Emergent Capabilities as Universal Latent Modes
Abstract
Emergent capabilities in large language models — abilities that appear suddenly as model scale increases — remain poorly understood. We propose that emergence corresponds to the activation of new universal Latent modes: directions in the model's representation space that are shared across all domains. Using the Latent of Latents framework (Nagy 2026h), we decompose a model's knowledge into domain-specific variation (captured by centered meta-axes) and universal variation (captured by the non-centered mean component). Each new universal mode represents a cross-domain capability — summarization, reasoning, analogy — that the model has learned to apply uniformly.

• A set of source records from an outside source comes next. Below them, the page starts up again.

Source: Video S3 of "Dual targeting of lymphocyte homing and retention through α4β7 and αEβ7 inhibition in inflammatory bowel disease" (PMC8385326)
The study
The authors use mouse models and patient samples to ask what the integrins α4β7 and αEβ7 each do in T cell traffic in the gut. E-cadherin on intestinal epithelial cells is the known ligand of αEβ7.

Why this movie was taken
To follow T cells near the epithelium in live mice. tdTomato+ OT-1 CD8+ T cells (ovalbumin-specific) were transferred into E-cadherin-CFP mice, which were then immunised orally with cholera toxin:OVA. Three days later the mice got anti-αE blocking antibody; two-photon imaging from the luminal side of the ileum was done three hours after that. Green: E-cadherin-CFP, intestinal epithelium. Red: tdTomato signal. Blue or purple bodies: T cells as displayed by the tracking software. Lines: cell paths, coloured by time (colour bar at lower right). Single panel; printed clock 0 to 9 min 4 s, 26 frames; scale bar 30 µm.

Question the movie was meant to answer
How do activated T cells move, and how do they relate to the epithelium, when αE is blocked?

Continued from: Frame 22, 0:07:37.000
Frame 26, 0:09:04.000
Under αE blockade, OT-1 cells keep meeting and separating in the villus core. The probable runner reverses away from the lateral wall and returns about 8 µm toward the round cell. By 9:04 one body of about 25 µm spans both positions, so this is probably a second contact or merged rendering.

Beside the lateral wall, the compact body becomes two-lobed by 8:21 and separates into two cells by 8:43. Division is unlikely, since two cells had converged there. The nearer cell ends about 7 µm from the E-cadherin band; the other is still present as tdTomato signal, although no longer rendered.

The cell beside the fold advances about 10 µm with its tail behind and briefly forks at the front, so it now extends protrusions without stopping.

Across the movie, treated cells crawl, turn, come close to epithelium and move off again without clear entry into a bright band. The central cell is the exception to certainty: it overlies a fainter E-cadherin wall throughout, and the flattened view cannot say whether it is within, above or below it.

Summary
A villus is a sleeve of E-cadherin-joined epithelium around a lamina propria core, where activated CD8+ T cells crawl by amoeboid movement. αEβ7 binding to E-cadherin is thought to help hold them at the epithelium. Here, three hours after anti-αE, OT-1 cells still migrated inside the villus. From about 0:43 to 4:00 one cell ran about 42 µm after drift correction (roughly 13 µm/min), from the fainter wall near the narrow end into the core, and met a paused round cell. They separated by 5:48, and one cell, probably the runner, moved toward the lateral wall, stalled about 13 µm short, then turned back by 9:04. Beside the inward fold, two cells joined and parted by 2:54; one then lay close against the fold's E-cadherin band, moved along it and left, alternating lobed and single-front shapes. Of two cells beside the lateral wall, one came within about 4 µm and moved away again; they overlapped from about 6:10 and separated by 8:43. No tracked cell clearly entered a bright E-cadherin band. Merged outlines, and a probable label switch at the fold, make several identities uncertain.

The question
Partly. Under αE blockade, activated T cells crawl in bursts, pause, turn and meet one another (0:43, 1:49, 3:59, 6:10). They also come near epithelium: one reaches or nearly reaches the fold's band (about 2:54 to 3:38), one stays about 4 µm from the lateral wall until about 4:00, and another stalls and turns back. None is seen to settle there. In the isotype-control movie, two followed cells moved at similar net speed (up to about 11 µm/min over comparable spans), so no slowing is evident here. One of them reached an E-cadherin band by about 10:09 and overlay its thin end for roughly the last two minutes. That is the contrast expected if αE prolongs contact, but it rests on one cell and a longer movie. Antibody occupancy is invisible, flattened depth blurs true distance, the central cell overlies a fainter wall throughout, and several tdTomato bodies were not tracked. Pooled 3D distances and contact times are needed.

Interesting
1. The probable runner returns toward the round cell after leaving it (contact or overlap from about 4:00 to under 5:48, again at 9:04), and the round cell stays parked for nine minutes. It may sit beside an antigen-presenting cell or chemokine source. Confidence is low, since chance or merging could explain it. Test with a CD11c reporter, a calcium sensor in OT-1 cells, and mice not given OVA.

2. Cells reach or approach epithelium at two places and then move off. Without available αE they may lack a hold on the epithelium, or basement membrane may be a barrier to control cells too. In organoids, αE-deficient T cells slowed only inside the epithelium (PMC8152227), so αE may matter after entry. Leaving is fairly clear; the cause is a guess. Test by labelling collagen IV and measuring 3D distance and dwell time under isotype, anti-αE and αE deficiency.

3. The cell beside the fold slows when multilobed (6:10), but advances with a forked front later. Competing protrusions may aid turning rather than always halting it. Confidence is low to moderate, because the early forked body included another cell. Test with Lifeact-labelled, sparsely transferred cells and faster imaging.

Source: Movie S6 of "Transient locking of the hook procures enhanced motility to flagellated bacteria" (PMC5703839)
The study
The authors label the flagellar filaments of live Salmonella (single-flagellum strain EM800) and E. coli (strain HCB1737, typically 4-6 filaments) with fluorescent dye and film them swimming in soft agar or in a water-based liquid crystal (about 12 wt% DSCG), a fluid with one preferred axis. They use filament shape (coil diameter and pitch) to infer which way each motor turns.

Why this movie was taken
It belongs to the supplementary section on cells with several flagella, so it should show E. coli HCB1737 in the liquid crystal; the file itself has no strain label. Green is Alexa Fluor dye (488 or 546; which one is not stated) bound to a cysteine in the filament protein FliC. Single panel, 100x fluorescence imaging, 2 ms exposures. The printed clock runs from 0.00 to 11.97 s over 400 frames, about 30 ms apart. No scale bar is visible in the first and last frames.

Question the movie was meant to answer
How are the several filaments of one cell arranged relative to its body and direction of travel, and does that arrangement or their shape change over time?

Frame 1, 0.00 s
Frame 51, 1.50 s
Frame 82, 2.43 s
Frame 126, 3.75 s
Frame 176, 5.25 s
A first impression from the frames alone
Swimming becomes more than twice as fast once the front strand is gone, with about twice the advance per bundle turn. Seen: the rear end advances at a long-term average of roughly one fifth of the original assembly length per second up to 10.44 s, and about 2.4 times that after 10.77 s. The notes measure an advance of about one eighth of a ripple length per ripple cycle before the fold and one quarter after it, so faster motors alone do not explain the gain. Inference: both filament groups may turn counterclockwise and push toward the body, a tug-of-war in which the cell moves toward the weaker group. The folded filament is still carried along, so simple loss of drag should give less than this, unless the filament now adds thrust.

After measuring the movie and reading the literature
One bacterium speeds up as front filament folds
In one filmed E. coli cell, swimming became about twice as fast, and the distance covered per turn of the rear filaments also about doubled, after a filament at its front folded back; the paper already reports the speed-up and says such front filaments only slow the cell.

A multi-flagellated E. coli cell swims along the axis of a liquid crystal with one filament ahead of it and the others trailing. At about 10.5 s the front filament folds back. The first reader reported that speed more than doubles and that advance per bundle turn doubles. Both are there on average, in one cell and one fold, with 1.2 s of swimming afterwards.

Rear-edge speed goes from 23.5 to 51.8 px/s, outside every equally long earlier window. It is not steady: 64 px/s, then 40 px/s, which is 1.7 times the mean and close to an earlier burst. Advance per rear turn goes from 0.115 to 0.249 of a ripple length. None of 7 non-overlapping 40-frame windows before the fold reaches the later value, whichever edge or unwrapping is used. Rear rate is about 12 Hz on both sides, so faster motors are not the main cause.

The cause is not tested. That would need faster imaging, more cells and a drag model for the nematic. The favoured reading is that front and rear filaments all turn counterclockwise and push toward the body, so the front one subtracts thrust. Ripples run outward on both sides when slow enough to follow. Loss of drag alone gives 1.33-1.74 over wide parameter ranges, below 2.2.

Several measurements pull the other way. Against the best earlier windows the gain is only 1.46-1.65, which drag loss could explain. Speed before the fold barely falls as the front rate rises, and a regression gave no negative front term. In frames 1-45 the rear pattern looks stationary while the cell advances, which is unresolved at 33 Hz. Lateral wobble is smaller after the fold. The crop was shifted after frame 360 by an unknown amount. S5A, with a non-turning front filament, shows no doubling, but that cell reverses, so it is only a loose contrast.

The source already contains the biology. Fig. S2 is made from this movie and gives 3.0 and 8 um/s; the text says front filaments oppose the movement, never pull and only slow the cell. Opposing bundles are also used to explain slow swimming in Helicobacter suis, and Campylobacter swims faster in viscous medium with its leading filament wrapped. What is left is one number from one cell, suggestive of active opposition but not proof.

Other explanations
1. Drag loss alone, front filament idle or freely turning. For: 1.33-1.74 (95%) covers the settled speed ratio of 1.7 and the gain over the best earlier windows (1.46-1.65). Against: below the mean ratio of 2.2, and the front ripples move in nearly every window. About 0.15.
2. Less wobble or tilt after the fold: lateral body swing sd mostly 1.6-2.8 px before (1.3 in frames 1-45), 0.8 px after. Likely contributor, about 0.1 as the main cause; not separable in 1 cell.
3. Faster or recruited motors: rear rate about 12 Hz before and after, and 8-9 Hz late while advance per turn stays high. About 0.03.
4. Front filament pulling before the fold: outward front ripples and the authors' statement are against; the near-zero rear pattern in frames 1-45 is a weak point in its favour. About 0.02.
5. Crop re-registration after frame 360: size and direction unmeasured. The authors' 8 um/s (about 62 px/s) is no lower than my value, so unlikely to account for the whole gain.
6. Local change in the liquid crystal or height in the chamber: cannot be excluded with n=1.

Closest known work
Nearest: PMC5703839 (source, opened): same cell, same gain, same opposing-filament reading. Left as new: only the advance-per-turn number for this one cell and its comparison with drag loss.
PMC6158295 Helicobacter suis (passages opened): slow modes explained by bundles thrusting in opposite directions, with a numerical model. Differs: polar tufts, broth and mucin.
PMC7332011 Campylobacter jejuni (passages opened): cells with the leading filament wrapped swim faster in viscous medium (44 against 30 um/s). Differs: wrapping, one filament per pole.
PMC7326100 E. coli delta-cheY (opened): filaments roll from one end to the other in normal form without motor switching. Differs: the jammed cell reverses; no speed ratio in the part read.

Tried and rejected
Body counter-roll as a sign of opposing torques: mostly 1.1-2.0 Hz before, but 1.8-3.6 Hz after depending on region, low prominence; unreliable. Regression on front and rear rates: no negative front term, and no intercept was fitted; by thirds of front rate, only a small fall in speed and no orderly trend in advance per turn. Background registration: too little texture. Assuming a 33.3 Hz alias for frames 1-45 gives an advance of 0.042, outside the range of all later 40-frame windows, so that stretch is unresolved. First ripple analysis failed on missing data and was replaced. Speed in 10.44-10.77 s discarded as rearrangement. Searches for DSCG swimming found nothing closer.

Preliminary evidence from GPT-2 Small (1 universal mode, 99.6% of universal variance) and TinyLlama 1.1B (2–3 universal modes, 67% + 3.5% + 0.8%) shows that larger models develop more universal modes, consistent with the emergence of new cross-domain capabilities at scale. We propose a tri-graded Latent algebra \(\Lambda^{(i,j,k)}\) where \(i\) = within-domain, \(j\) = across-domain, \(k\) = universal depth, and predict that the number of universal modes at threshold \(\varepsilon\) scales as \(K_\varepsilon \sim \log \log P\) where \(P\) is parameter count.